**WHAT THE TASK REQUIRES:**
Find every line of the records that has "mammary" and return it.

**DATA LISTING:**
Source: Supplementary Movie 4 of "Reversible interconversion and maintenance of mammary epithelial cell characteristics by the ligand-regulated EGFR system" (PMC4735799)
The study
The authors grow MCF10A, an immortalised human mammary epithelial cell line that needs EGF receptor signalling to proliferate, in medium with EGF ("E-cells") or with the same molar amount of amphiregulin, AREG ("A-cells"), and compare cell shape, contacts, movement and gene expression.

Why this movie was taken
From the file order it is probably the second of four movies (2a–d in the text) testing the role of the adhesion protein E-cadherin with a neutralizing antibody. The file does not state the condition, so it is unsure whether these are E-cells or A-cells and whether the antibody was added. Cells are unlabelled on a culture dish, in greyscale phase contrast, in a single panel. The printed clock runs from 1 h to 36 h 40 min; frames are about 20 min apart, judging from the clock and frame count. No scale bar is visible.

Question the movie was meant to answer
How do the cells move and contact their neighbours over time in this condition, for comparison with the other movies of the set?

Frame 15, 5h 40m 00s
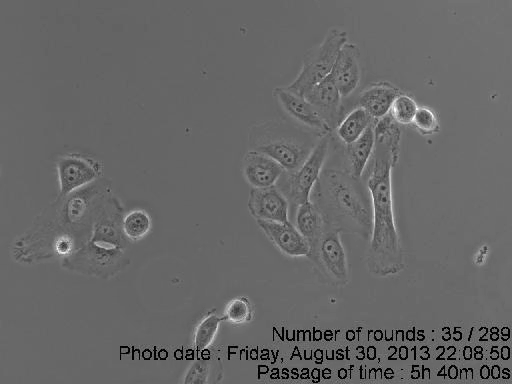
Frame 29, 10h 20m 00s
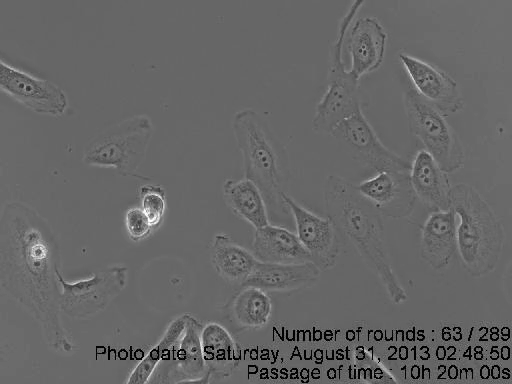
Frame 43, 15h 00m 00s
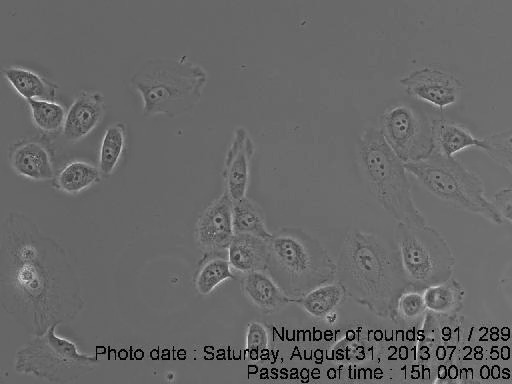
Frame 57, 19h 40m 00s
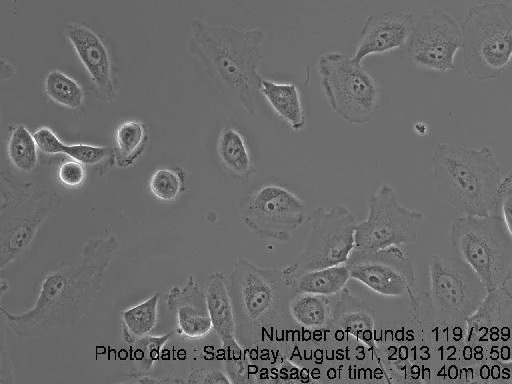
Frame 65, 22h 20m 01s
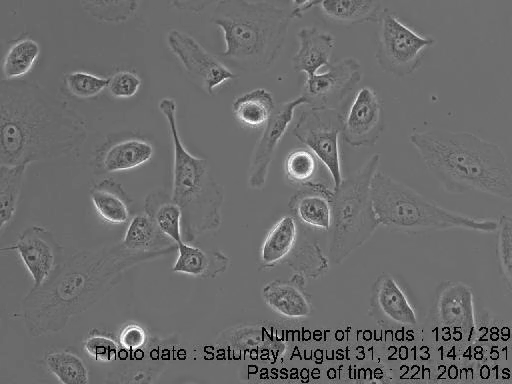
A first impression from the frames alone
Divisions repeatedly leave one daughter stacked on its sister or neighbour, suggesting that spindles often tilt out of the plane. The notes treat the perched daughters one at a time. Together they form a recurring pattern: a small ringed or out-of-focus body sits over a spread or spreading cell soon after rounding at 8 h 40, 23 h 20, 27 h 20 and 34 h. The bodies at 2 h and 5 h look similar. In other epithelial work, E-cadherin contacts help orient the spindle parallel to the substrate. Frequent stacking could therefore be a second readout of weak or blocked E-cadherin, independent of whether contacts break. This link is inference. Poor re-adhesion of a daughter lifted by chance, or strongly retracted mothers, would look the same. Most divisions seen here still give side-by-side pairs.

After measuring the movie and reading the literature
Dividing cells sometimes leave one daughter perched
In this movie 7 of 48 scored divisions of human breast cells left one daughter raised above or beside the other, about as often as in the same cells without the E-cadherin antibody (5 of 31), so the antibody did not measurably change it and a tilted spindle was not shown.

Two things the claim needs were not available. Spindle tilt cannot be tested: there is no spindle label or z-stack, and frames are 20 minutes apart. The antibody test within EGF-grown cells came out against the claim.

What is seen is this. Most divisions settle side by side, but after 7 of 48 scored divisions in this movie one daughter sits at a different focal level. Four of the six named examples hold. At 8h40, 23h20, 27h20 and 34h the first frame after the round mitotic cell shows two overlapping daughters at unequal focus; at 23h20 they are almost exactly superposed. At 2h the "stack" is a mitotic cell beside a contracted neighbour, and its daughters then lie flat. At 5h a side-by-side pair respreads unequally.

The companion movies are the useful comparison. By file order, supplementary layout and appearance this movie is EGF-cells with E-cadherin antibody (inferred). Divisions were pooled and scored from shuffled, unlabelled strips, though I had seen labelled strips first. Perched daughters followed 7 of 48 divisions here, 5 of 31 in EGF-cells with control IgG, and 14 of 86 in amphiregulin-cells with antibody. In these EGF-cell movies stacking therefore does not report the antibody.

Amphiregulin-cells with control IgG form tight islands and look different. Their mitotic cells mostly stay low, with metaphase plates seen edge-on, and of about 47 divisions none, or two on a generous reading, left a clear perched daughter. Against antibody-treated amphiregulin-cells this gives p = 0.002, but 0.051 on the generous score; against EGF-cells with IgG, 0.008 and 0.107. The contrast is one field per condition, used a different and unblinded detector, and low mitotic cells make perching harder to see. E-cadherin contact as the cause is a possibility, not a result.

Late respreading of one daughter or simply taller rounding could produce much of the pattern, and some perched daughters here do follow side-by-side divisions.

In the passages and figures examined, including Supp. Fig. 7 for this experiment, the source paper reports lost contacts and faster movement but nothing on division plane or stacking. The principle is published: L-cells lacking E-cadherin divide at random angles to the substrate, and E-cadherin acting through LGN makes spindles parallel to it (PMC5216124). What remains new is a set of counts in MCF10A.

Verdict: a real minority behaviour, misread in two of six examples, not measurably changed by the antibody in EGF-cells, with its cause untested.

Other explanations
1) Delayed re-adhesion of one daughter after a flat division. For: frames 3-7 and 11-13 here; one-frame asymmetries in A + IgG at about f17, f76, f81, f97. Against: overlap already in the first post-mitotic frame at 24, 68, 80, 100, though 20 min is long enough for climbing. About 30% as sole cause.
2) Mitotic height and visibility, not spindle angle. E-cells and antibody-treated A-cells round into tall bright spheres; A + IgG cells mostly divide low in the sheet, where perching is harder to see and a different detector was needed. Not excluded; about 45% as a major contributor to the A-cell contrast.
3) Weak cell-substrate adhesion. Not measured. PMC4949487 points the other way: stronger adhesion gave more tilt in HeLa and MDCK, and mean angles were only about 3-10 degrees, too small to stack daughters. About 10%.
4) Chance overlap with neighbours. Explains the 2h event fully; does not explain isolated cells at frames 24 and 68.
5) Dying or loose cells. Possible for the daughter that stays round from frame 100 to 108; at 68-70 and 80-84 the cells respread. Minor.

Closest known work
Nearest, opened: PMC5216124. E-cadherin recruits LGN to contacts. L-cells without E-cadherin have random spindle angles relative to the basal surface; E-cadherin expression biases spindles parallel to the monolayer; a D758A mutant or LGN knockdown abolishes this. MDCK T151 angles are also measured. Same: in-plane division depends on E-cadherin. Differs: spindles imaged directly, other cell lines, not MCF10A with a neutralizing antibody, no count of perched daughters. Left as new: only the counts in MCF10A, without spindle evidence.
PMC4949487 (opened): focal-adhesion strength sets small spindle tilts in HeLa and MDCK. Same: tilt out of the substrate plane. Differs: substrate adhesion, small angles, no stacking.
Not opened, abstract openings only: PMC6115016 (E-cadherin loss randomizes spindles in mouse prostate); PMC4323648 (integrin-linked kinase orients spindles to the substratum); PMC4560831 (JAM-A and planar spindles).

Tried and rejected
Reader's 2h event as a stacked daughter: rejected. Reader's 5h event as a stack at cleavage: not supported, the pair starts side by side. Antibody raises stacking within E-cells: no difference, p = 1.0 strict and 0.78 broad. Both antibody movies pooled against E + IgG: no difference, p = 1.0 for both criteria. One ring detector for all movies: rejected for A + IgG, where it gave only 6 usable divisions. Untreated A-cells (s3): outline detector gave 175 tracks, many of them not divisions; unscored. Untreated E-cells (s2): viewed only.

**ANSWER BOX:**
Source: Supplementary Movie 4 of "Reversible interconversion and maintenance of mammary epithelial cell characteristics by the ligand-regulated EGFR system" (PMC4735799)
The authors grow MCF10A, an immortalised human mammary epithelial cell line that needs EGF receptor signalling to proliferate, in medium with EGF ("E-cells") or with the same molar amount of amphiregulin, AREG ("A-cells"), and compare cell shape, contacts, movement and gene expression.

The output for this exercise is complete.